Yes, dear readers, please remember that this is not some mysterious “convention” or, God forbid, a “party congress,” but a party conference!
North Korea was created as a classical Leninist party-state. The country is run by the Workers’ Party, a local version of a Leninist party, and most of its bureaucratic features emulate the now defunct Communist Party of the Soviet Union.
A Leninist party is a rigid hierarchical structure. All political decisions are made by the party committees, with the Central Committee and Politburo sitting at the very top of the power pyramid.
The higher-level party committee has absolute control of lower-level bodies, much like in an army where a divisional headquarters sends orders to headquarters of the subordinate brigades and battalions.
In real life the committees are self-appointed: the committee members (especially its top functionaries, euphemistically known under the humble name of “secretaries”) either decide themselves who will join them or obediently accept the candidates appointed by higher level committees.
On paper all those committees, including the almighty Central Committee, are elected bodies. In all communist countries from time to time gatherings of the supposedly elected representatives were arranged, and those gatherings “elected” the Central Committee members.
These meetings were vestiges of a much earlier stage in the history of world communism, a reminder of the times when communist parties were democratic.

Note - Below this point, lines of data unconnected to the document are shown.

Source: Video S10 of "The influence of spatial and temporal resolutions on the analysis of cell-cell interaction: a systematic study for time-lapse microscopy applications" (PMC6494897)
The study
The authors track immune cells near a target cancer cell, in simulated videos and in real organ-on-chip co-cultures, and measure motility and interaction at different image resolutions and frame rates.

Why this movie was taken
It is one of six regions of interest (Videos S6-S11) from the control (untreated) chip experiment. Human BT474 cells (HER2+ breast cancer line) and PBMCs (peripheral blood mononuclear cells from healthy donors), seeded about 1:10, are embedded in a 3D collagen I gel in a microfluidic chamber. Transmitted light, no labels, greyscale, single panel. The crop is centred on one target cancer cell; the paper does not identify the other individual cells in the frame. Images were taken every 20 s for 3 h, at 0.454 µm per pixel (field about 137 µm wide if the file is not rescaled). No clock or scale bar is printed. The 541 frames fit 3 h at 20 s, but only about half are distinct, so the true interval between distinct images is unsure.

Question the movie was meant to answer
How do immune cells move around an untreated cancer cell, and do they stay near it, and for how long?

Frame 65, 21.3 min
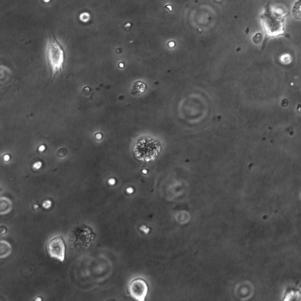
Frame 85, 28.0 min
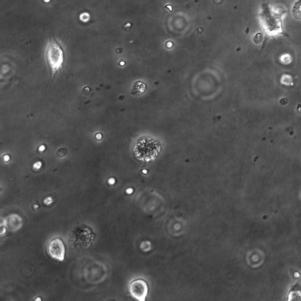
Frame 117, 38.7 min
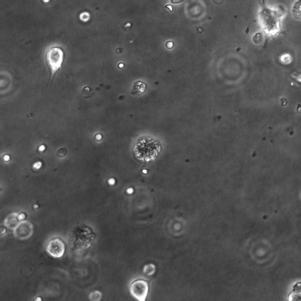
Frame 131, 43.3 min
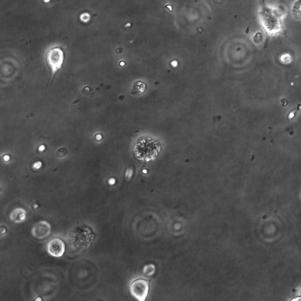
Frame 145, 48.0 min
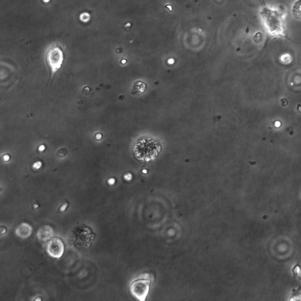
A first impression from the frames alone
One leukocyte appears to reuse the same resting spots within a small territory. Read across the contact sheets, what looks like one leukocyte rests at one spot from about 20 to 39 min. It then parks about 7-8 µm nearer the target from about 43 to 57 min and moves away. By 72 min it is back at what looks like the first spot, to within my reading error (about 1 µm), and holds there to about 128 min. It then runs farther off, and by 180 min it is about 2 µm from the second spot. The notes treat these as separate dashes and pauses. Together they suggest a confined walk with remembered stopping sites over more than 2.5 h. Unstimulated T cells in collagen are known to stop and go, but returning to the same place needs a cause. A collagen pocket or self-made channel, a trace of adhesion left behind, or an unseen partner at another depth could each do it. If common, such confinement would raise 'time near the target' for cells that happen to live beside it, without any attraction. It is one cell, with identity inferred across frames.

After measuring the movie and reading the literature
One immune cell returned once to its spot
A small immune cell left its resting spot in a collagen gel, moved about one cell width away, came back by a similar route and settled within about 0.1-0.2 micrometre of where it had been, but this happened once in one cell, and luck or a hole in the gel could explain it.

The limits come first. The exact return is one event, at one of seven rest sites, in one cell. Its cause cannot be tested in this movie, and a search of four control fields shows no excess of returns: at most one unviewed automated hit, two with this cell, against 1.1 expected.

What is seen is still clear. A small bright blood leukocyte in the upper field of Video S10 was followed from 10 to 180 min as a single cell, in a field stable to about 0.2 px. It rests at site A until 40 min, dashes 7.5 um to site B, rests about 11 min, reverses, overshoots A by 2.3 um and pauses ten minutes (a stop the first reader missed), then slips back into A for 57 min. It then visits three new places and ends near B.

The return to A is precise: 0.19 um by centroid, about 0.06 um by registration, with the same ring pattern, so probably the same depth. A looked empty meanwhile. The first stay itself shifted by about 0.7 um. B was not reused: the cell misses it by 1.9 um, looks different optically, and simulated walks do as well 19-34% of the time. 'Remembered sites' shrinks to one site, revisited once. Nor is the cell shown to be confined: its displacement rises again at 100 min.

Walks with the same hop lengths return within 0.23 um in 0.3-0.8% of runs; on a line, 17%. Outbound and return routes lie 0.9 um apart on average and share a detour about 3.5 um off the straight line, though I ran no null for that overlap and the line model is post hoc. I favour, at about 45%, reversal along a gap in the collagen ending in a pocket. A particle caged within a few micrometres is consistent with such pores. A footprint predicts the same, and having picked this cell from about twenty makes luck a serious rival.

In five other control movies (three independent fields) I verified only a weaker case, one cell seen in both S6 and S7 that moved or stretched about 5 um and resettled. Tracker gaps make absence weak evidence.

The paper's text, supplement and Figure 6 do not discuss such returns. Path retrieval is established for epithelial cells on patterned surfaces (PMC8257581), and collagen porosity affects T cell movement (PMC8416057). What is left as new is a single leukocyte example. Reflection imaging of collagen with dense tracks of many cells would decide between pocket, footprint and luck.

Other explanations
(1) Chance return in a stop-and-go walk, about 30%. Null P(some return within 0.5 px) is 0.3-0.8%, within 1 px 0.9-3.5%, but the cell was picked after viewing, from about 20 multi-stop tracks in four fields. By inference that gives roughly a 10% chance of one such case. For it: no population excess. The B revisit at 1.9 um is ordinary (19-34%).
(2) Footprint or adhesion left by the cell, about 15%. Predicts the same retrace; this contrast would not show it.
(3) Elastic recoil or a thin tether, about 5%. Could help the last 2.3 um step from A2; but the body rested round at B, 7.5 um away, for about 11 min while A looked empty.
(4) Unseen partner at another depth, about 4%. No ring pattern at A when empty; a faint object could be missed.
(5) Identity swap, drift or repeated frames, about 1%.
'Remembered stopping sites' in the plural is not supported.

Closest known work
Nearest opened: PMC8257581 (passages): isolated MDCK cells on 1D/2D micropatterns leave long-lived footprints and retrieve their path, giving self-confinement. Same: reversal and reuse of visited ground. Differs: epithelial cells on a surface, footprint tested. Left as new: one anecdote of a blood leukocyte in 3D collagen re-entering an exact rest site.
PMC8416057 (passages): human CTL in 3D collagen; porosity and stiffness affect migration; cites 2-5 um pores and the path of least resistance. No site revisits in the passages read.
PMC5747518 (abstract only): human T cells pause spontaneously with calcium signals. Accounts for pauses, not returns.
PMC6502825 (abstract only): bacteria hop and are trapped in pores; an analogy.
PMC9110550 (abstract only): tumour cells in collagen channels.
From memory, not opened, a lead only: work on CTLs reusing channels in collagen (Sadjadi et al., about 2020); my search did not return it, so novelty may be overstated.

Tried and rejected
First track locked onto the caged particle at (122,64); redone in a check. Automated searches: 95 small tracks met the mover cut-off (shared fields counted twice). The wider pass kept 21 multi-stop tracks in four fields, with 3 returns against 1.1 expected. Of those 3, the S8 hit and the S9 hit at (185,49) are an identity swap and a tracker jump on inspection, as is S11 (58,60) outside that count; the third, S9 at (126,221), was not viewed (nominal excursion 3.2 um), nor were two further S11 hits of 4.3-4.4 um. So at most 1 automated return remains against 1.1 expected: no population excess. The main cell is not among those 3 because its track broke; adding it gives at most 2. The same test flags its return on the continuous track. The S8 candidate near (204,100) moved too little to count. No visible structure at A or B when empty. Not run: a null for route overlap; collagen imaging is impossible here.

Following the Soviet tradition ― Leninist parties in most communist countries merely copy and pasted the statute of the Soviet party ― there were two types of such gathering. One is called a “party congress” while another bears the name of a “party conference.”
Congresses are supposed to meet at regular intervals. For example, in North Korea the party statute stipulates that a party congress should be held every five years.

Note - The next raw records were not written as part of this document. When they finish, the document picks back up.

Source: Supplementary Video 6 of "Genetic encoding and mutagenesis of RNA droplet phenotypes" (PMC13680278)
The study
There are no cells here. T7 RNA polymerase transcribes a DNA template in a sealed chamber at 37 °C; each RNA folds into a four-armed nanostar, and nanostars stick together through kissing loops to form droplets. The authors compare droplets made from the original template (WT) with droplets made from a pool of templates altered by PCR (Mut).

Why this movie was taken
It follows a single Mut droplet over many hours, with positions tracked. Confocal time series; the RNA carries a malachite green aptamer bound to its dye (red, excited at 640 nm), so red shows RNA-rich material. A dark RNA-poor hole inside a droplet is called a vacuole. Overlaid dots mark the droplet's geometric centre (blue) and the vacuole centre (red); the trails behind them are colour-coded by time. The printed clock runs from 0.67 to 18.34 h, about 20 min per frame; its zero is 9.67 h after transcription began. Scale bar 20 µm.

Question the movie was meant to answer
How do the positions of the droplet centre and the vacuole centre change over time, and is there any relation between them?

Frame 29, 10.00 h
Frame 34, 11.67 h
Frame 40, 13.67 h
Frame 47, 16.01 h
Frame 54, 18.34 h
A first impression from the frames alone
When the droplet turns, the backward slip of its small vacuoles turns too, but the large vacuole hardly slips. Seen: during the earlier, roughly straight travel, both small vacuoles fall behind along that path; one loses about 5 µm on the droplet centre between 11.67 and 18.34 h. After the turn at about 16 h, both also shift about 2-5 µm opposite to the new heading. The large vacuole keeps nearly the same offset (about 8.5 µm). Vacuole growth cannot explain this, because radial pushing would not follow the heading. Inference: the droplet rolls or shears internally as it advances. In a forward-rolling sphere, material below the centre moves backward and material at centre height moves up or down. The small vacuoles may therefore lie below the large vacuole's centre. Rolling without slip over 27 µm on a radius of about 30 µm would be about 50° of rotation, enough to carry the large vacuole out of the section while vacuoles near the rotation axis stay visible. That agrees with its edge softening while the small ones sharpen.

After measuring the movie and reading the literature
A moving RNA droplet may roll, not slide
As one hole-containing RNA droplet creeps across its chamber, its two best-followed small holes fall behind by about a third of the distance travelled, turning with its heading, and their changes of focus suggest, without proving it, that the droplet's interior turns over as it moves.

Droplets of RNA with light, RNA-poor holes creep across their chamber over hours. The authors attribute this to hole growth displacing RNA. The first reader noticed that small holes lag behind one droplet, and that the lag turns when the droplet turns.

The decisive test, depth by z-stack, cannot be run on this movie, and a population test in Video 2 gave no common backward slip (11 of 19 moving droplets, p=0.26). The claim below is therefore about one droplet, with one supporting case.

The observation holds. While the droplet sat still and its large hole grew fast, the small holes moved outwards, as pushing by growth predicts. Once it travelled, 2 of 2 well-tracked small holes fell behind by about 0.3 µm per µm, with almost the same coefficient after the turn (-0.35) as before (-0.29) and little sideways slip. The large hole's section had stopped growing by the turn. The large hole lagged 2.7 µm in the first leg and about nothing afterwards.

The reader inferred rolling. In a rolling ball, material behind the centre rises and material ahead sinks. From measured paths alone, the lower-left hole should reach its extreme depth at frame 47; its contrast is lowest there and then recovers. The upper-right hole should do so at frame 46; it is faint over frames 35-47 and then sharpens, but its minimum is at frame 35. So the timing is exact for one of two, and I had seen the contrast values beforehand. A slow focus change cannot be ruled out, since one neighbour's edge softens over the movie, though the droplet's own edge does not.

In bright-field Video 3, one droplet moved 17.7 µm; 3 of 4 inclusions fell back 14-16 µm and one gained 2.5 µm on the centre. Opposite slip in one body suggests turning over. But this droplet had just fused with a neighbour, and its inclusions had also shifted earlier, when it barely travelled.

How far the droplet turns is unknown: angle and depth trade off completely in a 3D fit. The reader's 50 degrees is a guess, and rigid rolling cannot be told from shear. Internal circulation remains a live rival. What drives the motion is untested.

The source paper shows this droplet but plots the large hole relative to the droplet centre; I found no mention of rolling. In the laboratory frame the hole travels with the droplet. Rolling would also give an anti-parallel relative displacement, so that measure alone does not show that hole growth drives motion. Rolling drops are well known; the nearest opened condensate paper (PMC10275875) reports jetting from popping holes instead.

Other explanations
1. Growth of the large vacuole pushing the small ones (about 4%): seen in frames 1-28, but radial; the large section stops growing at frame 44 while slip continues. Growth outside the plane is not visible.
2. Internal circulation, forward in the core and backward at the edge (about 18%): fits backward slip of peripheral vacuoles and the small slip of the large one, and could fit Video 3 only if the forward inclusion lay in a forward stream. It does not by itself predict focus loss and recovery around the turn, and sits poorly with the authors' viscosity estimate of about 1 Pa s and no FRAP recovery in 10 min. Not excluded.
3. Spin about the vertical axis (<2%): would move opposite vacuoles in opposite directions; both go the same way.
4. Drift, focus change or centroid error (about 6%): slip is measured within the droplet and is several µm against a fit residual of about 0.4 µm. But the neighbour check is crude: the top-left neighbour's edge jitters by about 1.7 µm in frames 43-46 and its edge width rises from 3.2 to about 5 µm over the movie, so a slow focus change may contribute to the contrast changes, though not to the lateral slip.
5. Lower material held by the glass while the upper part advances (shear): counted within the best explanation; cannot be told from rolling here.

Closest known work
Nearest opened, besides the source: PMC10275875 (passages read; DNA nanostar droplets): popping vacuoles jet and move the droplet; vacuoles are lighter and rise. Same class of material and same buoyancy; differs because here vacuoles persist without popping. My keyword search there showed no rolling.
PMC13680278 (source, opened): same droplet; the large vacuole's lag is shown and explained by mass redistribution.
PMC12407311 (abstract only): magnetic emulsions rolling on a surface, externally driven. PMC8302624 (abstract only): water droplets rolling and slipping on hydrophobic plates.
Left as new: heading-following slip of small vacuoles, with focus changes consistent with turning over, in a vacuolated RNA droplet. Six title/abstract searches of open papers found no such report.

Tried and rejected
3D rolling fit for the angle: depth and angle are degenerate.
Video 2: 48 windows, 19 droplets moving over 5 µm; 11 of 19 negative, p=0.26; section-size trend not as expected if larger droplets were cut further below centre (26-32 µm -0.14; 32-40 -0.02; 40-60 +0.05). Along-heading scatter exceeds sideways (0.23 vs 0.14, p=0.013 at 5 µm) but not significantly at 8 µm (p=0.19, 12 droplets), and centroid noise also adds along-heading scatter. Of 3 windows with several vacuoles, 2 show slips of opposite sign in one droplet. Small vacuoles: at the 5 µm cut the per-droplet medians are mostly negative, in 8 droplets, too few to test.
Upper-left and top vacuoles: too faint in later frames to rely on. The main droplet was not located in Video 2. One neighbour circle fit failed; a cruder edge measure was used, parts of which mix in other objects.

The conferences can be held between the party congresses whenever the leadership sees fit. Usually, a conference is seen as similar but slightly inferior to a full scale congress.
Theoretically, representatives at conferences/congresses are elected, but in real life they are appointed by the local party committees.
During conference/congress proceedings, the representatives unanimously vote in the list of the Central Committee members which is drafted beforehand. No argument or discussion is tolerated, no consideration of alternative candidates is allowed.
This is how all decisions are made during these functions: representatives obediently vote for any resolutions and documents which are presented to them.
Apart from this show of “democracy” (almost comically shallow) those huge gatherings serve another purpose: those are the places where the most important public announcements are made.
The problem is that since long ago North Korea has demonstrated a peculiar unwillingness to keep up with this pseudo-democratic decorum.
While other ruling Communist parties staged shows at required intervals, in North Korea not a single party congress ever met in time, and the last congress took place in 1980. The last conference was even earlier, in 1966.
Therefore, the decision to hold the conference is an unusual one. Last time, in 1980, the Party Congress met to announce the anointment of Kim Jong-il as the successor to his father. Nowadays, it is almost universally expected that the conference will do the same in regard to his son.
But why did they decide to have a humbler conference, not a full-scale congress? It seems to be related to one North Korean peculiarity.
During a congress, lavish gifts are traditionally bestowed on people and officials, and now the North Korean state cannot afford such generosity.
Sufficient to remember, that back in the 1980s Kim Il-sung complained to Soviet and Chinese diplomats that he could not hold another congress due to a shortage of funds.
By now, all decisions which will be voted on by the conference have clearly been drafted, the representatives have been provided with their suits and bags, and the names of the new Central Committee members have also been decided.
The conferences and congresses are not places for discussions, but rather a place for show. Soon we will be treated with such a show.